# Exercise directions:
Copy, word for word, the lines below from the one containing "The two compartments keep their sizes and stay about 5.1" up to and including the one containing "Frame 17, 16.0 min", with pictures left out.

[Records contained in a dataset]
========

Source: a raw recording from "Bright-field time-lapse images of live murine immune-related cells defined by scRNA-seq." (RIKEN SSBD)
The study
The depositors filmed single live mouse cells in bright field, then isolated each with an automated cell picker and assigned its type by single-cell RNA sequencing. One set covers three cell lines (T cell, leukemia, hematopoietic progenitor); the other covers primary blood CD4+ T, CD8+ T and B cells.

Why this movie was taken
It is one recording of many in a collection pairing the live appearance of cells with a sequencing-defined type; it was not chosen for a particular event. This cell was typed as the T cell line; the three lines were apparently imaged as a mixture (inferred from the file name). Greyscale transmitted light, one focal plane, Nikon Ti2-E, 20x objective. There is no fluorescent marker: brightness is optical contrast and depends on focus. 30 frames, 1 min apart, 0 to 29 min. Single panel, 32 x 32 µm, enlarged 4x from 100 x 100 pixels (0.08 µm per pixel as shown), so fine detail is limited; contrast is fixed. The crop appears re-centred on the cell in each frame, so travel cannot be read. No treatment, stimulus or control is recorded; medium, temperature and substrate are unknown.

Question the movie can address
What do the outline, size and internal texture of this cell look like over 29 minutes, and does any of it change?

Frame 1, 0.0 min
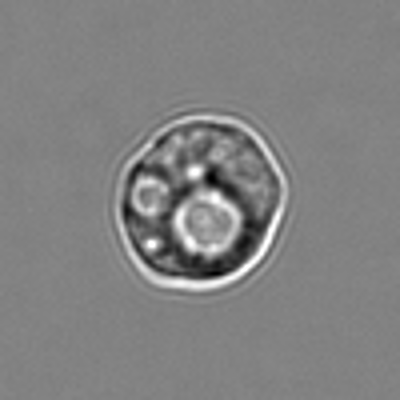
This is one mouse T-cell-line cell, about 13–14 µm across, a size typical of a cycling lymphoid line rather than a small resting T cell. In such cells an actin cortex under the plasma membrane sets the outline, a large nucleus normally fills most of the interior, and mitochondria, endosomes, lysosomes and lipid droplets crowd the remaining cytoplasm. Nothing is labelled or knowingly stimulated, so the recording asks how shape and organelles behave at baseline over half an hour.

The cell now looks intact and weakly polarised at most: its border is continuous, rounded with gently flattened sides, and it extends no obvious lamellipodium, uropod or blebs. Its interior is unusually vacuolated; three other cells of this line filmed the same way show no comparable rings. A round compartment about 5 µm wide sits off-centre, with a second of about 3 µm near the membrane. Their rims are bright inside and dark outside, the reverse of the cell's own edge, so both probably hold contents less refractile than cytoplasm, as swollen endosomes, lysosomes or macropinosomes would. A nucleus is a weaker candidate for the larger one: it would be small for this cell, and in HeLa cells nucleoplasm differs only slightly from cytoplasm in refractive index (PMC8816383). The mottled region on the opposite side is a plausible nucleus, pushed aside. Two compact bright bodies of about 1 µm may be small vesicles, lipid droplets or dense granules. Vacuolation can reflect active fluid uptake or stress, and one frame cannot separate these.

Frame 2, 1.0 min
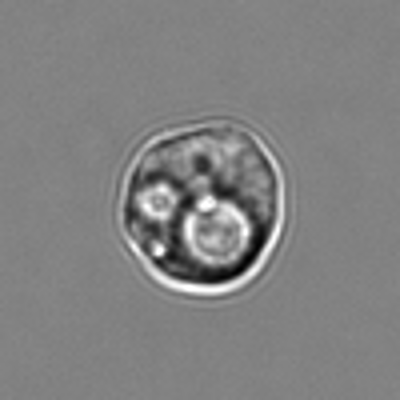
The cell is remodelling its cortex gently while its organelles keep moving inside it. The shallow dent in the border beside the smaller vacuole has filled out and the far side, over the mottled region, has flattened, with no bleb or lasting protrusion. Local shifts in actomyosin tension would probably produce this within a minute.

Both large round compartments persist at about the same outer size and spacing, so neither has fused, emptied or swollen. A refractile body now touches the larger one's rim. It may be the granule that lay just outside, carried about 1.5–2 µm, a distance motor transport or cytoplasmic flow easily covers in a minute. It could instead be another body coming into focus, since a dark spot now lies near the granule's old position. Contact alone does not show fusion. The larger compartment's contents look more mottled, perhaps through focus, so a nucleus is still not excluded.

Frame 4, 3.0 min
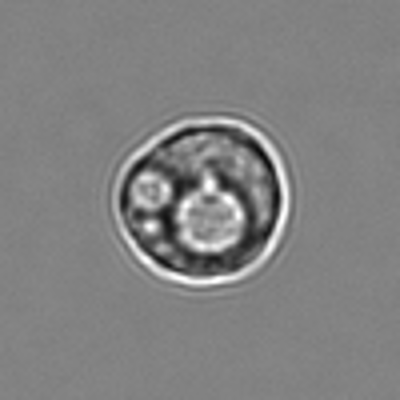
The cell keeps reshaping its cortex in brief, reversible ways while its large compartments hold their arrangement. At 2 min the border beneath the larger compartment dips inward, then fills out by 3 min as a flatter stretch forms near the smaller vacuole. This would fit actomyosin tension shifting around the cortex, with no sign of stable polarity or net swelling.

The two round compartments stay about 5.3 µm apart, but the granule near the border moves roughly 1 µm closer to the smaller one over two minutes. In-plane rotation of the whole cell cannot produce that, so the granule either moves through the cytoplasm or shifts in projection as the cell rolls slightly; the movement is too slow and brief to separate motor transport from drift. The refractile body at the larger compartment's rim has stayed there, changing from a spot to a short wedge; it may be tethered, but nothing shows fusion.

The mottled region now curves around the larger compartment like a crescent, modestly favouring a nucleus indented by a vacuole.

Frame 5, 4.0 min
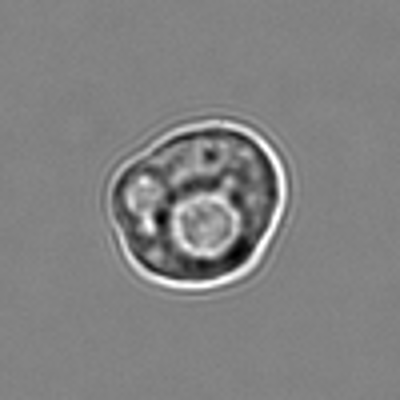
The cortex is drawing in on both sides of the smaller compartment, so that end of the cell now stands out as a broad lobe about 6–7 µm across. Overall size barely changes and the lobe contains organelles, which fits uneven actomyosin tension better than swelling or a bleb of bare membrane. The opposite flank beside the larger compartment also flattens. This could be an early polarity axis, but one minute cannot show that it lasts.

The two round compartments remain about 5.5 µm apart. The granule near the border closes another 0.7 µm or so and now touches the smaller one as a short streak; docking is possible, fusion is not shown.

The wedge is gone from the larger compartment's rim, which weakens my tethering suggestion. It may have slid about 1.6 µm to a fainter spot nearby, or left focus. A compact dark spot now sits in the mottled crescent, perhaps a nucleolus, perhaps a defocused granule.

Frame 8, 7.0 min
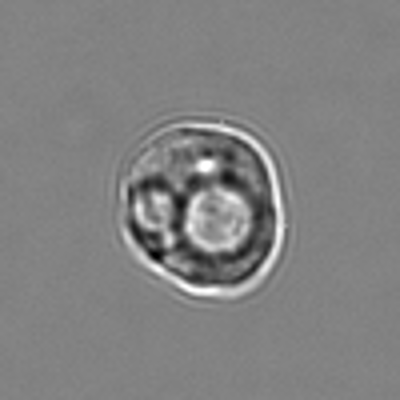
The cell has relaxed the lobe it formed at 4 min, so that lobe was a transient deformation of the cortex rather than a lasting polarity axis. By 5 min the flank below the smaller compartment has straightened, and by 7 min the dent above it has filled out with pale, organelle-poor cytoplasm. Actomyosin tension has probably shifted around the cortex; a very shallow bleb is possible at the filled dent, but no membrane clearly detaches. The cell stays 13–14 µm across.

The two round compartments keep their sizes and lie 5.1–5.4 µm apart, while the line joining them swings by up to about 18°, so they turn largely together. The granule I thought might be docking separates from the smaller compartment by 5 min and nears it again by 7 min, which argues against firm docking. The dark spot in the crescent shifts toward the border by 6 min, weakening the nucleolus reading. A bright body stands just above the larger compartment's rim at 5 min, dims at 6 min, and at 7 min a bright body lies about 2.3 µm further round the same side. This is probably one granule carried around the compartment while passing out of focus, but a second granule coming into focus is possible.

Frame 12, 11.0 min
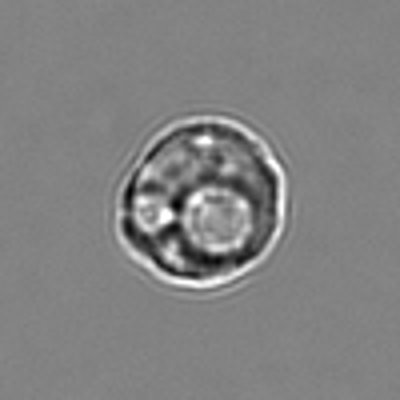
The cell keeps flexing its cortex while refractile organelles travel through its cytoplasm. The flank above the smaller compartment stays full, with a pale edge at 9 min, then rounds off by 10 min. By 11 min shallow dents again lie on both sides of that compartment, a weaker version of the 4 min lobe. Such recurrence would fit tension fluctuating around a local feature, perhaps the compartment lying close to the cortex. The cell stays about 13 µm across.

The bright body moves about 2 µm outward from the larger compartment in four minutes, with a sideways excursion at 9 min, and ends just beneath the border. This net speed, about 0.5 µm/min, could reflect intermittent transport or cytoplasmic flow. Another refractile body sits on the smaller compartment's inward-facing rim at 10 and 11 min; attachment is possible, identity is uncertain.

Both compartments keep their sizes and stay 5.0–5.5 µm apart, the larger staying round as the cortex deforms. The mottled crescent narrows to about 2 µm, which weakens my reading of it as the nucleus.

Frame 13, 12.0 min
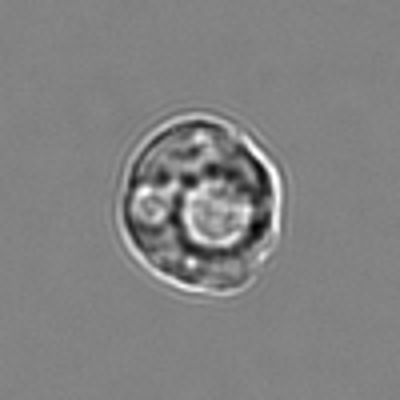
The cell has shifted its cortical deformation to the opposite flank. The dents beside the smaller compartment have smoothed out, while the border next to the larger one has flattened and drawn in slightly, with a discontinuity at each end. Just past the lower discontinuity the cortex bulges: cytoplasm between the larger compartment and the membrane thickens from about 2 to nearly 4 µm and looks pale and organelle-poor. Local contraction pushing cytoplasm into a softer neighbouring stretch could explain this, perhaps as a shallow bleb, though focus may exaggerate the breaks in the border.

Both compartments keep their sizes and stay about 5.1 µm apart, so the bulge is not caused by swelling of either. The bright body on the smaller compartment's inward rim fades, leaving a faint streak at that rim's upper end; it may have slid along the rim and out of focus, so detachment is not shown. A separate spot on the outer rim, already faintly present, is now the brighter of the two. Several compact dark bodies now line the larger compartment's upper side, either gathered granules or organelles changing focus. The granule beneath the upper border dims but stays in place.

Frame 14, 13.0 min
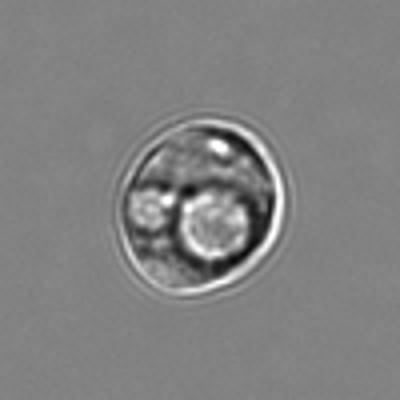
The cell has undone the cortical deformation of 12 min within a minute. Both breaks in the border are gone, the flattened flank beside the larger compartment has rounded out, and the bulge below it has become a straighter slope. The cytoplasm there thins from nearly 4 to about 2 µm, while a pale, organelle-poor patch now lies below the smaller compartment. Cytoplasm was probably displaced sideways as tension redistributed, so any bleb was brief; rotation or a focus shift could contribute.

The two compartments keep their sizes and stay about 5.1 µm apart, although the line joining them turns by roughly 10°. A bright body sits on the smaller one's inward rim again, close to the faint streak of 12 min, while the outer-rim spot fades. The simplest reading is that one granule stayed near the inward rim and returned to focus, which keeps loose attachment possible.

The row of dark bodies has largely blended into a smooth band, which argues against a stable gathering of granules. Above it lies a finely textured cap about 4 µm deep, a possible nucleus but without a clear envelope.

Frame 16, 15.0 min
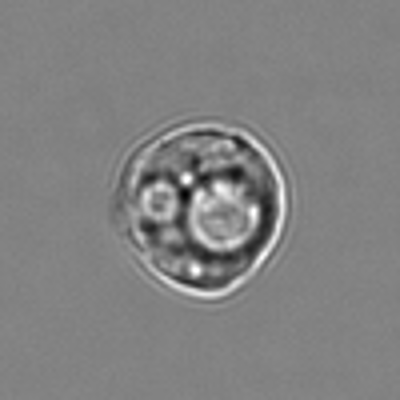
The cell probably pushed out a shallow, organelle-free protrusion beside the smaller compartment. By 14 min the flanks above and below that compartment have straightened, with small kinks at their far ends, repeating the lobe of 4 and 11 min. By 15 min these have rounded out, and a faint margin about 1–2 µm wide lies outside the inner edge there. Contraction raising pressure against a softer stretch of cortex could drive a bleb, with the inner edge marking cortex left behind. A thin actin-driven ruffle or local defocus would look similar.

The two compartments keep their sizes and stay about 5.2–5.4 µm apart, though cytoplasm now separates the smaller one from the outer margin. The bright body leaves its rim by 14 min, then barely moves relative to it, again arguing against firm attachment. The granule beneath the upper border fades while another bright spot sharpens near the lower border; focus could explain both. The larger compartment's upper rim becomes uneven, perhaps from overlapping organelles, without evident fusion.

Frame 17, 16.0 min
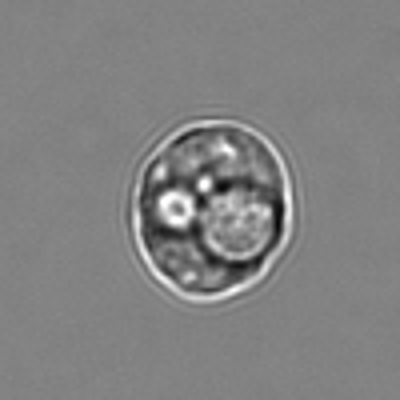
The cell has resolved the two-layered margin beside the smaller compartment into one continuous, smooth border, with 1–1.5 µm of organelle-poor cytoplasm behind it. The compartment has not returned to the cell edge, which fits a bleb whose membrane was stabilised by a new actin cortex. In other cells a bleb expands for about 10–30 s before a cortex reforms and then retracts over 1–2 min (PMC4632591), so much of that cycle could fall between two frames here. A refocused edge remains possible. The opposite flank below the larger compartment draws in slightly, and the outline becomes a smooth oval of about 12.7 by 14.5 µm.

Both compartments roughly keep their outer sizes and lie about 5.0 µm apart, with almost no turning. The smaller one's rim becomes brighter and thicker around a narrower centre, while the larger one's rim loses much of its contrast and its interior looks evenly granular. These opposite changes suggest that the cell has tilted, leaving the two at different heights relative to the focal plane, not that either is emptying or filling. The granularity could be overlying cytoplasm and is weak evidence for chromatin.

The bright body keeps its place relative to the smaller compartment, now for a second minute, so loose tethering is possible.

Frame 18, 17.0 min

========

# Your solution:
The two compartments keep their sizes and stay about 5.1 µm apart, although the line joining them turns by roughly 10°. A bright body sits on the smaller one's inward rim again, close to the faint streak of 12 min, while the outer-rim spot fades. The simplest reading is that one granule stayed near the inward rim and returned to focus, which keeps loose attachment possible.

The row of dark bodies has largely blended into a smooth band, which argues against a stable gathering of granules. Above it lies a finely textured cap about 4 µm deep, a possible nucleus but without a clear envelope.

Frame 16, 15.0 min
The cell probably pushed out a shallow, organelle-free protrusion beside the smaller compartment. By 14 min the flanks above and below that compartment have straightened, with small kinks at their far ends, repeating the lobe of 4 and 11 min. By 15 min these have rounded out, and a faint margin about 1–2 µm wide lies outside the inner edge there. Contraction raising pressure against a softer stretch of cortex could drive a bleb, with the inner edge marking cortex left behind. A thin actin-driven ruffle or local defocus would look similar.

The two compartments keep their sizes and stay about 5.2–5.4 µm apart, though cytoplasm now separates the smaller one from the outer margin. The bright body leaves its rim by 14 min, then barely moves relative to it, again arguing against firm attachment. The granule beneath the upper border fades while another bright spot sharpens near the lower border; focus could explain both. The larger compartment's upper rim becomes uneven, perhaps from overlapping organelles, without evident fusion.

Frame 17, 16.0 min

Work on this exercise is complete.